(Task requirements): Repeat word for word every line of the data below, from the first through the line containing "Why this movie was taken", and stop there.
<<<<
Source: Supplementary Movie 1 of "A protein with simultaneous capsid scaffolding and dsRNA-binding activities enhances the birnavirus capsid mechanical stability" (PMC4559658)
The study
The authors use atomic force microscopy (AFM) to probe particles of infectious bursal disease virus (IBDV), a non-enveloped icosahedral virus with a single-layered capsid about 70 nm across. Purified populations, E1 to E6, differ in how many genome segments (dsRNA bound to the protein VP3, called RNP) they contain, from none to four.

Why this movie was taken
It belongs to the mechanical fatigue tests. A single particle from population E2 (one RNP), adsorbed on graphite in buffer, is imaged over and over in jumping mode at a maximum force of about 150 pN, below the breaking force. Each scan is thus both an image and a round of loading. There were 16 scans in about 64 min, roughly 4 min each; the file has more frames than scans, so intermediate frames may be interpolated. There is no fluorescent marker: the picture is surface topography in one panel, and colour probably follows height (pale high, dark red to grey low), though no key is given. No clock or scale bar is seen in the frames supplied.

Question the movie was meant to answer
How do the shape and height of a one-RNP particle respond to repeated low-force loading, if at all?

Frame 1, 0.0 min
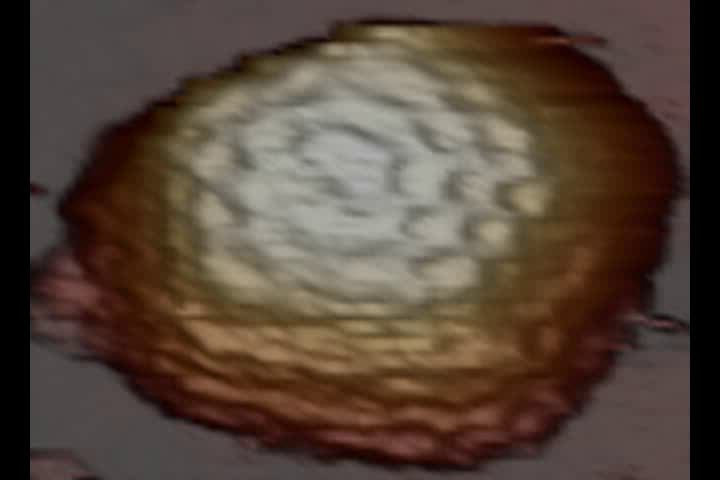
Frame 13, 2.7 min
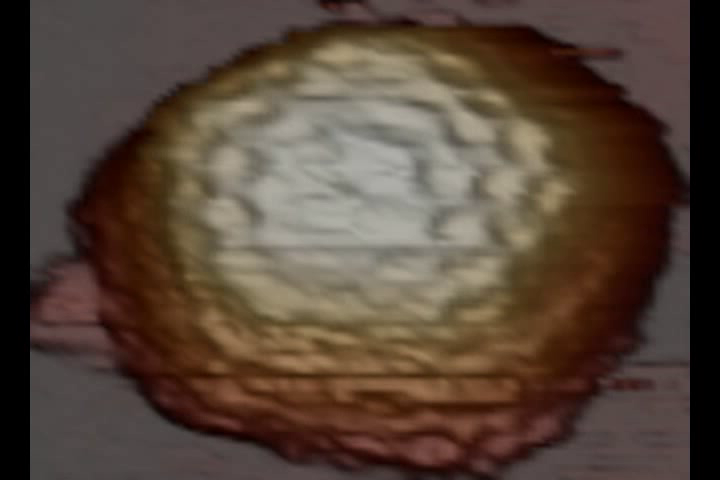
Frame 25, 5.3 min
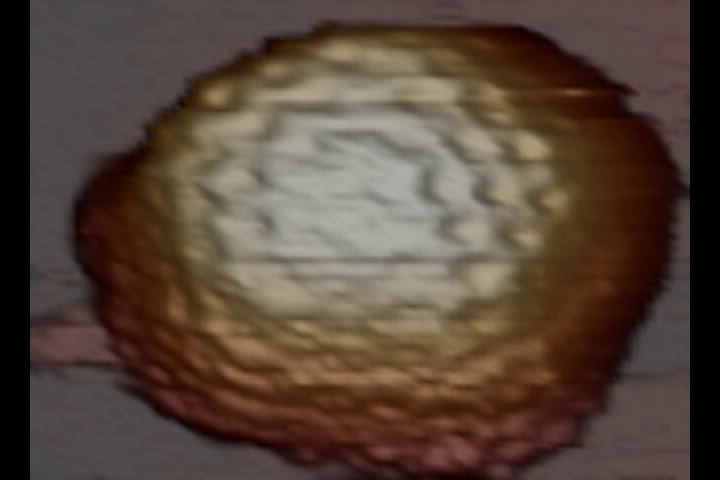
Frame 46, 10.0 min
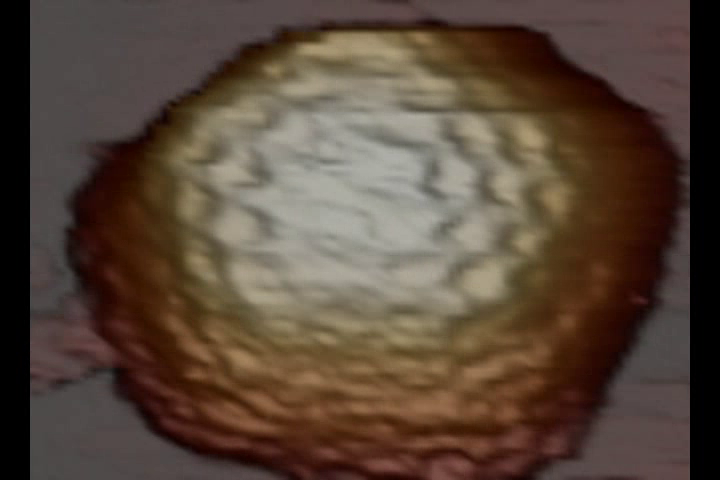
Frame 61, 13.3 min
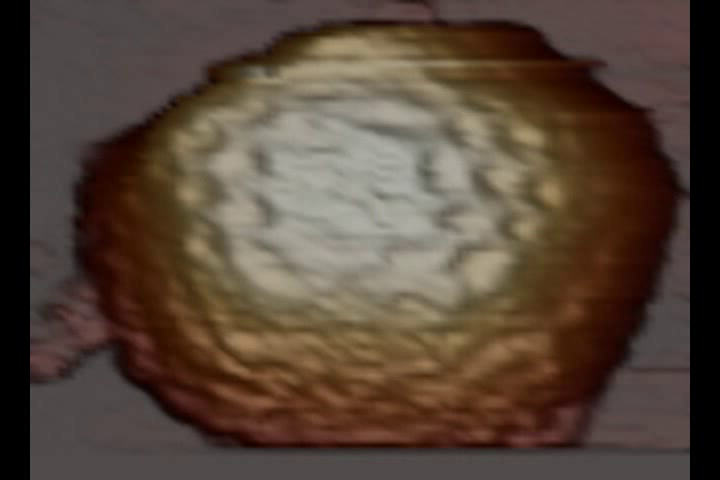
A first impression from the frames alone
Crown step recurs in three successive scans, then disappears: a possible healing seam in the VP2 wall. The frames show a straight step at nearly the same place on the lower crown in three successive scans (1.8, 3.5 and 7.3 min). By 7.3 min it borders a plate-like block whose ends are cut obliquely, across the scan lines. By 10.0 min the crown is continuous again. The notes call this brief tip-contact jumps. However, random jumps should not return to the same capsid site, and a tip jump alone does not easily make oblique ends. A row of trimers may have slipped and then re-seated, so the shell would carry and repair damage before the lasting breach. Self-repair of capsids is known for other viruses. A similar step returns low on the crown at 18.2 and 19.9 min, shortly before the notch. The main caution is that the step runs along the scan direction.

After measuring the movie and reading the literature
Returning line on virus: probably a scanning artefact
A straight line returns at nearly the same place on one virus particle in three successive scans and then goes; it is more likely a microscope scan-line jump than a crack that heals, but the test that would decide needs raw data that are not available.

The tests that would decide this, trace against retrace and a rotated scan, cannot be run on a rendered movie. What follows is therefore a judgement about one particle.

The first reader saw a straight step on the lower crown of a one-RNP IBDV particle in three successive scans, then gone, and proposed a VP2 seam that heals. The line is real: it is in 3 of the 8 pre-breach scans examined, each a separate image. It stays within 0-4 px of one place on the capsid between those scans, or about 8 px by the least favourable reference. Random placement gives such a run in 1.6-9.3% of trials depending on tolerance, and the pattern was chosen after the fact. Three further facts fit a real feature: contrast rises over the three scans, the line stops at the crown and does not cross the flanks, and it is nearly absent afterwards.

Healing is still not supported. The line lies along the fast-scan axis to a few px, and the plate's lower edge is a second scan-parallel line of opposite sign, as a band of offset scan lines would give. Similar lines occur elsewhere on this particle and on the only other filmed particle, although a fixed site could not be tested there. The oblique right end of the plate is an ordinary knob border present in all seven other scans; the left end is confirmed by measurement only in frames 1, 9 and 17, and by eye in two more. Displacement across the line stays within the clean range except in one pair, by 1 px. A purely vertical slip is unmeasured. Lines at 18-20 min lie lower on the capsid, and the lasting notch opens at the left edge.

The likeliest cause, inferred and untested, is a switch of tip contact or force as the tip leaves the crown across a groove already visible in scan 1. That would let an artefact return to one capsid site. Fig. 3a '1' resembles scan 2 without the line; if it is the opposite scan direction of that pass it meets the reader's refutation test, but the match is by eye. The graphite test was mixed and missed a plain line, so it settles nothing.

The paper describes fracture then collapse, not healing, and Fig. 3 and Supplementary Fig. 4 do not show the line on this particle. The nearest opened work on reversible fracture concerns vaults and microtubules. I put artefact at about 80%, a sharpened natural groove at 13% and reversible slip at 6-7%.

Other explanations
(1) Trimer row slips and re-seats, about 7%. FOR: 3 successive scans, one site, rising contrast, confined to the crown, then absent. AGAINST: needs a lattice row lying along the scan axis over a curved shell; no clear displacement; the later notch opens at the left edge, not here (frame 108). Vertical slip is unmeasured.
(2) Natural groove sharpened by tip state, no jump, about 13%. FOR: slanted groove present in frames 1, 46, 62; explains capsid-fixed position and confinement to the crown. AGAINST: those grooves slant or curve, the line is straight and crosses several knobs.
(3) Chance placement of line glitches: a form of the artefact account; 1.6-9.3% by tolerance, so weak unless allowance is made for post hoc choice.
(4) Held or blended video frames: excluded, the three scans are distinct (mean change about 9-12 grey levels).

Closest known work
Nearest opened: PMC4559658 (the source): same particle, small fracture followed by loss, no healing in the passages read.
PMC3595926 (adenovirus fatigue, opened at passages): same method, progressive loss; the word search returned no healing passage.
PMC5064368 (vaults at low pH, opened at passages): discusses lateral fractures and self-healing in microtubules and cites Llauro 2014 on reversible vault fracture; a different cage.
PMC13330545 (viruses under force, opened at passages): cyclic loading often ends in irreversible damage; lists a self-healing engineered protein lattice among its references.
PMC13031453 (AFM review, opened at passages): TMV rifts that develop under fatigue.
PMC3945774 (Llauro 2014): tried, not available, unread.
Left as new: nothing established; only an unproved chance of reversible slip in a birnavirus shell.

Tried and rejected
Graphite baseline test: mixed, and it also missed the obvious line at row 374 (0 and +3), so it cannot count either way. Scan-line pitch from spectra: 2.67, 4 and 8 px peaks look like scaling or compression. A 4-5 px compression across the line against frame 46: the same appears between line-free scans and that frame. Left-end matching in frames 46, 62, 77, 93: wrong shifts, withdrawn as evidence. Movie 2 registration failed. Fig. 3a could only be matched by eye; not readable in the sandbox. Height in nm not attempted: no colour key.
>>>>
(Solution for this problem):
Source: Supplementary Movie 1 of "A protein with simultaneous capsid scaffolding and dsRNA-binding activities enhances the birnavirus capsid mechanical stability" (PMC4559658)
The study
The authors use atomic force microscopy (AFM) to probe particles of infectious bursal disease virus (IBDV), a non-enveloped icosahedral virus with a single-layered capsid about 70 nm across. Purified populations, E1 to E6, differ in how many genome segments (dsRNA bound to the protein VP3, called RNP) they contain, from none to four.

Why this movie was taken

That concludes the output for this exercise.